Segment Start: Information

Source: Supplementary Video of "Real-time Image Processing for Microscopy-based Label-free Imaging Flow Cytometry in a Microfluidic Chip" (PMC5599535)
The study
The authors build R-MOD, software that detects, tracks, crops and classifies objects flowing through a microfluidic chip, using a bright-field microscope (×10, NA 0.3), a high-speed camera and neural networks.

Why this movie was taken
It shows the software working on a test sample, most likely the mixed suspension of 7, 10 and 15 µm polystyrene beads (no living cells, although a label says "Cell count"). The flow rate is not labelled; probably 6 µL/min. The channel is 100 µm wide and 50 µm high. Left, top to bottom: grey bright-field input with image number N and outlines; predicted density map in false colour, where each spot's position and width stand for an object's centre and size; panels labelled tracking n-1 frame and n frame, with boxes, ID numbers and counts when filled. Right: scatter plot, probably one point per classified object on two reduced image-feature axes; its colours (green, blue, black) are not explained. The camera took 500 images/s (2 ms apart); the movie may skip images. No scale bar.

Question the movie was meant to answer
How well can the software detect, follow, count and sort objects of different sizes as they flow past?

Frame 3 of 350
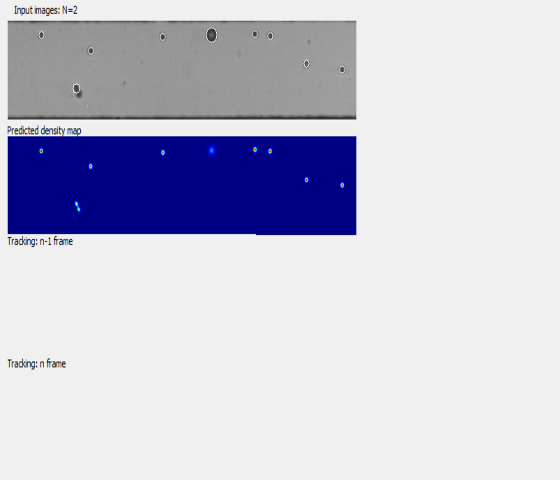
The system is a suspension of objects, most likely rigid polystyrene beads rather than cells, carried by liquid through a channel 100 µm wide. At this scale flow is normally laminar: beads keep to their streamlines, and those near the walls travel slower than those near the middle. Because polystyrene refracts light more strongly than water, the beads need no stain and appear as dark discs. In a cell sample, the same size and texture cues would have to separate cell types. The test is whether the software can find each bead, keep its identity as it moves, count it once and sort it by size.

At N=2, the beads are scattered along and across the channel, so they are not focused into a single lane. Seven small objects give compact density peaks, while one much larger bead, probably of the 15 µm class, gives a broad, weak one, as expected if each object's density sums to one. Near the opposite wall, two objects touch or overlap. The outline encloses mainly one of them, but the density map shows two joined peaks, so it may resolve pairs that outlining misses. Tracking and classification show no output yet, and direction and speed cannot be judged from one image.

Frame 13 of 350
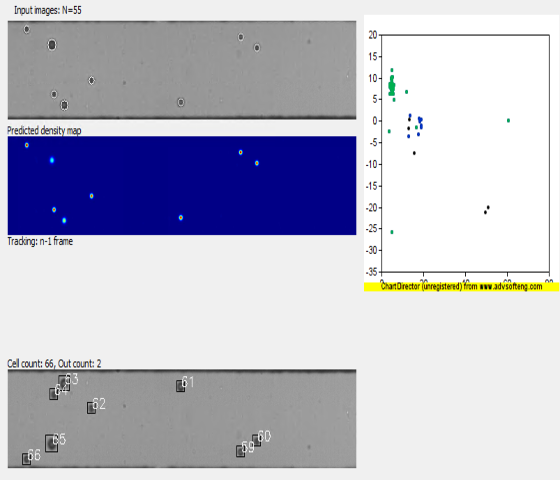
Flow carries the beads along the channel at unequal speeds, as expected for pressure-driven laminar flow. Between N=40 and N=44 (8 ms if N counts every image), bead 51 covers about 0.6 of the field. Bead 50, closer to a side wall, covers just under half, and bead 52, at an intermediate distance, about half. Bead 51 therefore gains on 50 and pulls away from 52, yet all three keep their IDs. Depth in the channel probably affects speed too, but cannot be seen here.

By N=55, 11 images later, new beads have replaced them all. The highest ID equals the count, 66, so each bead is apparently counted once, when its track starts. The out count rises and falls, so it is probably not cumulative.

Sorting is already running at N=6, as the first beads leave. Two of the earliest points vanish by N=10, so a plotted position can be provisional. One group, probably 7 µm beads, dominates by N=55. A second appears after medium-sized beads passed, suggesting 10 µm. Two distant points probably represent 15 µm beads, one plotted by N=6 after the large bead at N=2 and one by N=28 after another seen at N=22. Isolated points could be touching pairs, debris or errors.

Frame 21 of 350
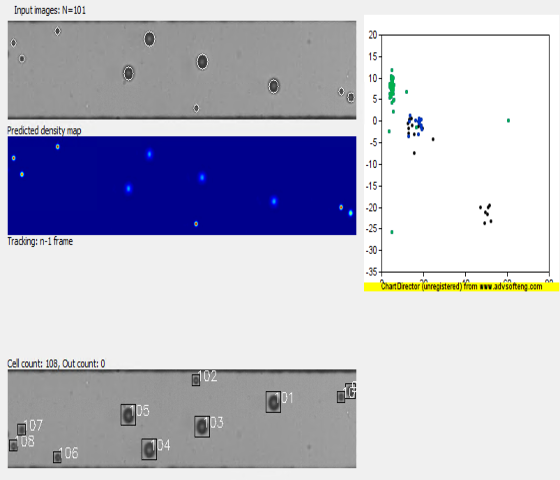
Flow keeps delivering beads at irregular intervals, as expected for randomly dispersed particles. The field thins to four small beads at N=83, then holds about ten objects at N=101. Four of them are large, probably 15 µm, and give broad, weak density peaks. The count rises by 42 in 46 images and still matches the highest ID.

From N=75 to 77, beads 78–84 all keep their IDs although the spacing between them changes. Medium bead 80 gains on small bead 79, and 84 on 82, despite similar distances from the side walls. The small beads probably travel closer to the floor or ceiling, where liquid is slower; larger beads cannot get their centres that close.

The probable 15 µm group has grown from two points to about seven, separate from the others. It gains one point by N=65, when the leading large bead of N=61 has left but the second is still in view, and more by N=75, when that one has gone too. The four now in view seem not to have been added, so points probably appear once tracks end, within a few images. The intermediate group also grew, while the two farthest isolated points gained no neighbours, suggesting rare objects or errors.

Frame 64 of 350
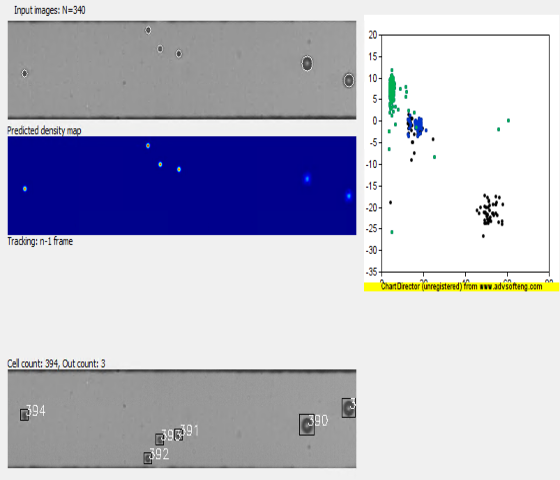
Flow keeps delivering beads in random order, about 1.2 new tracks per image: the count rises by 286 over 239 images. The number in view swings from two (N=245) to fifteen or more (N=215), with no sign of clogging. Because rigid beads of one size look alike each time, continued sampling fills the same groups: the probable 15 µm group grows from seven points to several dozen and stays compact and separate. The small and intermediate groups also hold their places, but a few points now bridge them, so sorting is probably least certain there.

Beads also cross in projection. At N=300 two objects overlap, giving two joined density peaks under one box, 340. Bead 338 was separate at N=296 on the lateral path now followed by the smeared partner, and its label is missing at N=300. The two probably met inside the field after 338 had been counted, so the overlap hides one identity without losing a count. No new distant point has appeared by N=340, so the shared crop probably fell within or near an existing group.

Both far isolated points have gained a sparse neighbour, so they may be rare recurring objects, not one-off errors.

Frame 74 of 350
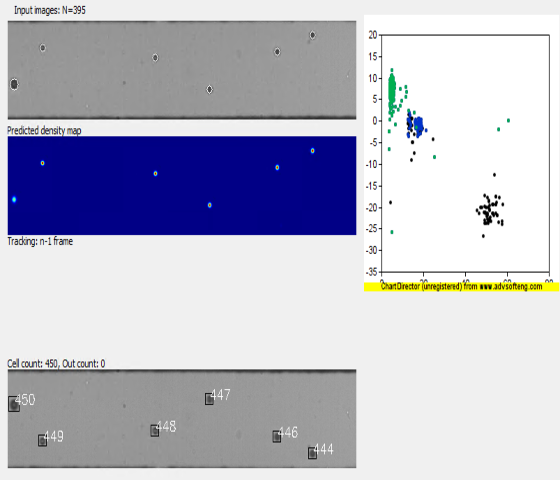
Depth in the channel now clearly sets bead speed. Between N=377 and N=381, bead 437 starts upstream of 436, draws level and edges past it, crossing about 0.7 of the field while 436 crosses just over 0.6. Bead 437 lies farther from the centreline, so side-wall drag cannot explain its lead; 436 probably travels nearer the floor or ceiling. Both IDs stay with the right beads despite the overtaking.

Such speed differences can also bring beads together. At N=351 two joined density peaks again share one visible box, 405. ID 406 is missing although 407, issued later, is still upstream, so the second bead may have been counted before they overlapped, as 338 probably was.

Delivery remains irregular, with about 12 objects at N=369 and three at N=377, and 56 new tracks in 55 images. The probable 15 µm group gains a few points, including one outlier, perhaps a bead imaged at another depth or cropped with a neighbour.

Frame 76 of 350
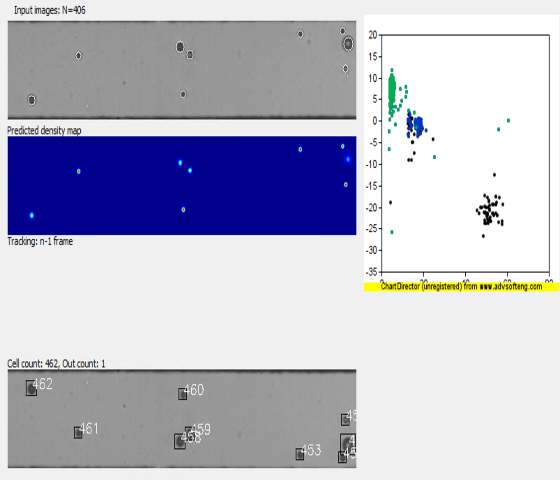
Laminar flow carries each bead at a speed set by both its lateral and depth position. From N=395 to 396, bead 447 advances about 0.19 of the field while 444, nearest a side wall, advances 0.12. The round beads look about 1.4 times taller than long, so the display is squeezed along the flow; allowing for that, these speeds are roughly 28–47 mm/s. At 6 µL/min, laminar flow in this channel should average 20 mm/s and peak near 40 mm/s, so the real flow is probably close to that or slightly faster. Medium bead 450 is closer to the midline than small bead 447 yet moves only 0.15, so it probably lies off mid-depth. Larger beads are therefore not always faster, which limits my earlier size argument.

By N=406 all these beads have gone and twelve tracks have started. Bead 453, near a side wall, is still in view, whereas 454–457 must be downstream or gone if their tracks held; they probably overtook it. Neighbours 458 and 459 keep separate peaks and IDs.

The probable 15 µm group is unchanged while one large bead is still leaving, as expected if points appear after exit. One new point beside a sparse outlier below the intermediate group may be a poorly focused or badly cropped bead.

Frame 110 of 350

Segment End: Information

What to do> From the records above, copy only the lines running from the line containing "Frame 74 of 350" to the line containing "Depth in the channel now", both ends included. Leave the pictures out.

Your solution>
Frame 74 of 350
Depth in the channel now clearly sets bead speed. Between N=377 and N=381, bead 437 starts upstream of 436, draws level and edges past it, crossing about 0.7 of the field while 436 crosses just over 0.6. Bead 437 lies farther from the centreline, so side-wall drag cannot explain its lead; 436 probably travels nearer the floor or ceiling. Both IDs stay with the right beads despite the overtaking.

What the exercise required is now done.